Зримые строчки стали расплывчаты, она очнулась и посмотрела в окно: Алик сжался, опустив голову. Она ждала когда же он снова посмотрит на свой цветок, решила, что «зев» засушит в артековском дневнике, рядом со стихами. В чемодане, кроме дневника, покоились и другие драгоценности: диплом и снимок у знамени, еще слетовский спецвыпуск «Пионерской правды». Он вышел к отъезду, как по заказу, пятого числа; первую страницу газеты расчлени десять квадратов, в одном из них поместили двустишие: «Кто сдружился в Артеке, тот сдружился навеки», в других — фотоснимки, а в последнем — ее заставку, хороводную игру. И еще три рисунка дали в конце номера. Взяла с собою: и большой рулон, двенадцать плакатов, оставшихся под конец бесхозными в пресс-центре.

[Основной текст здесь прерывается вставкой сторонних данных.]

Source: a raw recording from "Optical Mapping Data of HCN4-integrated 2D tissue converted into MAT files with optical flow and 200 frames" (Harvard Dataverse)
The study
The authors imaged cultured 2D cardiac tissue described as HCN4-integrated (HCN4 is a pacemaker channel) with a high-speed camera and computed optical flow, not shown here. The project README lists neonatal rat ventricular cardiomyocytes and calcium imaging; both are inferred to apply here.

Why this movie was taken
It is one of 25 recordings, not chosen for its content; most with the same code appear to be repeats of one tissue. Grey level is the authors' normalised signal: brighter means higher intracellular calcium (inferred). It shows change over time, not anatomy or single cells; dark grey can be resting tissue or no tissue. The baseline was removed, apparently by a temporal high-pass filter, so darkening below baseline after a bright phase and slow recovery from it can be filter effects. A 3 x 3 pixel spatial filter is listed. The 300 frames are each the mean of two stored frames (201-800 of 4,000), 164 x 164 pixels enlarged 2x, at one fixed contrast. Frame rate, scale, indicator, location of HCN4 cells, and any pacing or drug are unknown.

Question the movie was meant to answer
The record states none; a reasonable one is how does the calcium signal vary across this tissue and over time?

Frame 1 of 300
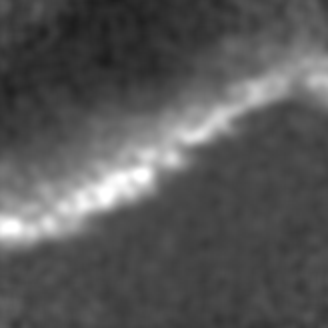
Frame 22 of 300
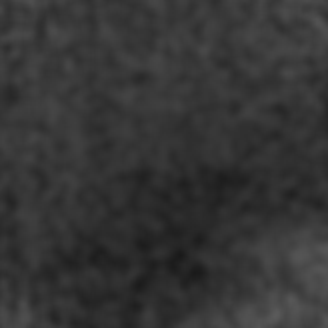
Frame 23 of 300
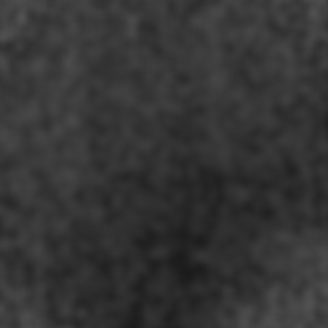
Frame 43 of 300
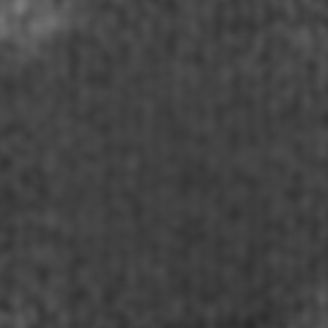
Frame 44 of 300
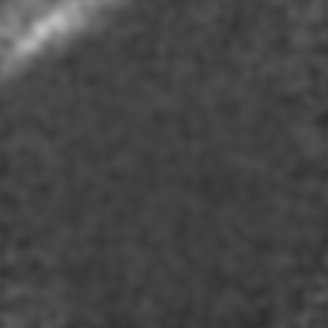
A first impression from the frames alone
A fixed short line of conduction delay makes the same notch in all six waves. Seen: the front bends or splits at one place in every wave. The limb is beginning in frames 1 and 60, and an open notch of baseline cells lies between limb and main front at 120, 180, 240 and 300. Earlier notes report a roughly three-frame stall at about 294-297, with the limb no faster than the main front. Established: poor gap-junction coupling, source-sink mismatch, low excitability or abrupt changes in cell alignment can delay a cardiac wave locally without blocking it. Inference: this is a lasting structural or functional defect and not chance or alternans. It is a candidate site of block at faster rates. Excitation entering from beyond that edge could still contribute to the limb.

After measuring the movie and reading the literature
A fixed delay line depends on wave direction
In this sheet of beating heart cells a short oblique line held up the calcium wave at the same place in all 21 measured beats that came from the upper left, but not in the 3 beats in which another wave also came from the right, so the place is fixed while the delay depends on how the wave arrives.

The wave crossing this heart-cell sheet is held up at one fixed place. In rec1218 the step over 10 pixels across a short oblique line is 4.2-4.55 frames in 4 of 4 complete beats; over all recordings it is 4.14-4.97 in 21 of 21 beats led from the upper left, whichever timing definition is used. Sham sites have a median of 1.95 and a 99th percentile of 3.51. The far bank is latest in mid-line and earlier at both ends, leaving the notch. All four movies are probably one tissue, so this is persistence in one sample.

The strongest test came out partly against a simple fixed line. In rec1230 beats 1-3 a second wave enters from the right edge and the delay is absent in 3 of 3: -1.29, -1.22, +0.92; it is +4.26 from beat 4. The cycle is nearly constant (38 to 36 frames), so wave direction or arrival order matters, not rate. This change is larger than at any of 46 non-overlapping shams. But the profile across the line in those beats is smooth, not a reversed sharp step, and no forward model reproduces the negative value: they give +0.2 to +1.2, and a strong line gives +2.0 to +2.8 in beat 3. I therefore withdraw a two-sided seam as shown. Beats 1-2 ran largely along the line, so they do not test head-on crossing; no wave from below was available.

In rec1218 a 1.3x slow patch alone predicts a step of 2.06 and patch plus line 3.95, against 4.3 observed. A line-like feature is favoured, but the patch removes more of the total misfit than the line does, there are about four parallel bands, and the flank-corrected step is only at the 95th sham percentile. Imposing right-edge arrival without a line gives only 1.75, so collision alone is unlikely, though the field ends there.

The first reader's fixed place and lack of alternans hold. 'One isolated line' does not, and 'site of block at faster rates' is unsupported: the delay is only slightly larger at a cycle of about 38 than at 59 frames, with no failure, assuming equal frame rates. Pair-averaging, the 3 x 3 filter and excerpting cannot make a direction-dependent 4-frame delay, but they limit sharpness and duration.

Seen: a fixed, direction-dependent delay. Untested: its cause, any structural or HCN4 correlate, whether it is slow conduction or block. The record is silent. The nearest opened paper, PMC6438583, already shows block, delay and detour in neonatal rat monolayers; only this instance, followed through a change of leading source, is left as new.

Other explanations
1. Thin symmetric seam or insulating line (about 25%, inside the favoured class). For: sharp step, two-ended filling. Against: fails rec1230 beat 3 and does not produce the negative step in beats 1-2; smooth profile there.
2. Direction-dependent (asymmetric or anisotropic) conduction at the site (about 35%, inside the favoured class). For: 21 of 21 against 0 of 3. Against: only one tissue, waves in beats 1-2 not head-on; no anisotropic local model fitted.
3. Slow heterogeneous patch, no distinct line (about 20%). For: four bands; patch 1.3-1.6x halves the misfit (rms 2.37 to 1.16-1.38), more than the line does (2.37 to 2.06); flank-corrected step only 95th percentile. Against: patch alone predicts 2.1-2.4, observed 4.3.
4. Separate wave from the right edge and simple collision (about 10% as sole cause in rec1218). For: such a wave exists in rec1230 beats 1-3. Against: the right strip in rec1218 conducts at ordinary slowness, mostly downward, and imposing the observed right-edge times without a line gives only 1.75. Some outside contribution is possible.
5. Alternans, rate, imaging artefact (about 5%). Against: no alternation; the change in rec1230 occurs at near-constant cycle (38-36 frames); same pixels change step with wave direction.

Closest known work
Nearest: PMC6438583 (opened in passages): neonatal rat monolayers with many non-conducting cells; activation maps with lines of block, short delays and detours. Same: local delay or block and spread around it. Differs: fibroblast-rich by design, electrode-stimulated; the passages read do not compare one line under two wave directions.
PMC5554264 (opened in passages): neonatal rat monolayers on nanofibres, zigzag transverse propagation. Differs: engineered alignment.
PMC6062105 (opened in passages): Ex293 sheets with micro-obstacles; slowing at branch points, pivoting, collisions. Differs: designed obstacles, not cardiomyocytes.
PMC4452796 (opened in passages): neonatal rat monolayers, several activation sites and a slow region in a re-entry path. Differs: no single line followed from two directions in the passages read.
PMC10920281 (abstract only): myofibroblast coupling alters fluo-8 propagation.
Left as new: only this instance, with one site followed through a change of leading source.

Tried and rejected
- My first reading, that the negative step in rec1230 beats 1-2 demonstrates a symmetric seam, is withdrawn: no model tested gives it, the profile is smooth.
- I had also said local direction predicts the lower bank +1.2 late. That used the whole-patch direction; the gradient at the line itself (-0.18, 0.00) predicts about -0.6 (my arithmetic). The expectation is unsettled.
- Sham ranks: the 600 draws overlap. On 46 non-overlapping sites, 1 of 46 is as low as the line in beat 1 and 0 of 46 in beat 2; 2 and 1 sites are negative.
- First eikonal run: line of 4x in uniform tissue improved bias only from -2.71 to -2.39; the 1000x row was spoiled by scoring the line pixels. Rerun excluding them.
- A pixel-wise slowness map from rec1218 fits rec1218 (rms 0.13, partly circular) and rec1230 beat 5 (0.41), but misses the step in beats 1-3.
- Double-peak map: noisy, beat-variable.
- rec1226 beat 1 correlates poorly over the whole box (0.58) because its upper left is cut by the file start.
- Averaging and processing: each frame is the mean of two and a 3x3 filter is listed. These blur timing by about a frame or a few pixels and could smooth a step or make the weak first hump, but cannot create a 4-frame delay that depends on wave direction. The high-pass filter mainly affects the decay. The excerpt (600 of 4,000 stored frames) limits persistence claims. The recording is a 2D normalised signal; a projection through thickness is not known.

Она своего дождалась: Алька опомнился, вскинул голову, увидел «зев» и тут же отвернулся, уставился на Аю-Даг.
«Икарус» покатил, обогнул поверху незастроенную впадину, миновал стадион, за ним «плато рыданий и стенаний», повернул на развилке и, рыча, яростно понесся в гору. Гарь от ревущих выхлопов голубоватой завесью всклубилась позади и задернула шоссе, море зелени, корпуса, горбатую скалищу.
И еще — детство.
XI
Иллюминатор, казалось, вот-вот накалится от лучей, быстро набиравших силу. Соблазн причалить к феерическому зрелищу был неодолим, оно притягивало магнитом. Гречко искоса посмотрел за борт, но тут же легонько отвел от себя выпуклый обод иллюминатора. Он поборол искушение, зажмурился, чтобы не залюбоваться космической зарей. Огромная полусфера Земли уже появилась из бездонного мрака и, плавно вращаясь, отсвечивала шелковистыми оттенками оранжево-голубой гаммы. Бортинженер попытался представить за кривизной радужной яркости незримую крупицу, родной дом с его антеннами. Над ними никогда не струятся неземные переливы красок. Там, за терминатором, над обжитой, но немыслимо далекой улицей, давным-давно уже сгустился завьюженный тягучий вечер. Вызвать воображением столичный уголок ему, увы, не удалось. Едва смежились веки, как ориентация в пространстве исчезла, и глаза пришлось раскрыть без промедления.
Слабо отторгнутый диск иллюминатора мячом скользнул бортинженеру под ноги, и свет перестал слепить. Уплывая прочь, Гречко хоть и мельком, но успел засечь на фоне восходящего солнца слабо различимые ступеньки. Все те же… Парадокс явления вновь уколол сознание наподобие занозы. Аксиома: потоки воздуха над Землей циркулируют мощно, беспрерывно. А космос неожиданно показал: атмосферный бассейн планеты сохраняет вместе с тем и некую постоянную «этажность», он хоть и малозаметно, но рассечен по горизонталям. Инертность неведомых полосок не могла не удивить. Любопытная странность: он, тридцать четвертый космонавт, отметил ее первым. Для себя, сверхпланово. Как знать, эти акварельные полоски, замеченные вечером, дня три назад, — не дадут ли они со временем основу для наиболее совершенных методов изучения стратосферы? Или перемен погоды?
— Жора, — подавил птичье перещелкиванье приборов басовитый баритон Губарева, — хорошо бы еще раз проверить «Каскад»… если найдешь время…
Голос доносился снизу. Гречко кивнул головой, не обернувшись. Они с Алексеем понимали друг друга с полуслова, даже молча. Бортинженера и командира экипажа станции «Салют-4» сдружало многое. Оба были ровесниками, оба тяжко перенесли в детстве фашистское нашествие, оба впервые обживали сообща и орбитальную станцию, и космос. Первый полет, фантастика!.. В последние годы они с головой уходили в совместные тренировки, в изучение множества премудростей. Теперь системы и приборы «Салюта» дружно и щедро трудятся у них почти на сотню научных направлений. Не шутка! Одоление космоса стало для обоих делом жизни, основой согласного общения. Губарев свои командирские тяготы нес достойно, черновой работы искал, а не чурался, и субординация в общем-то соблюдалась лишь в том, что на связь с ЦУПом[3] командир выходил первым.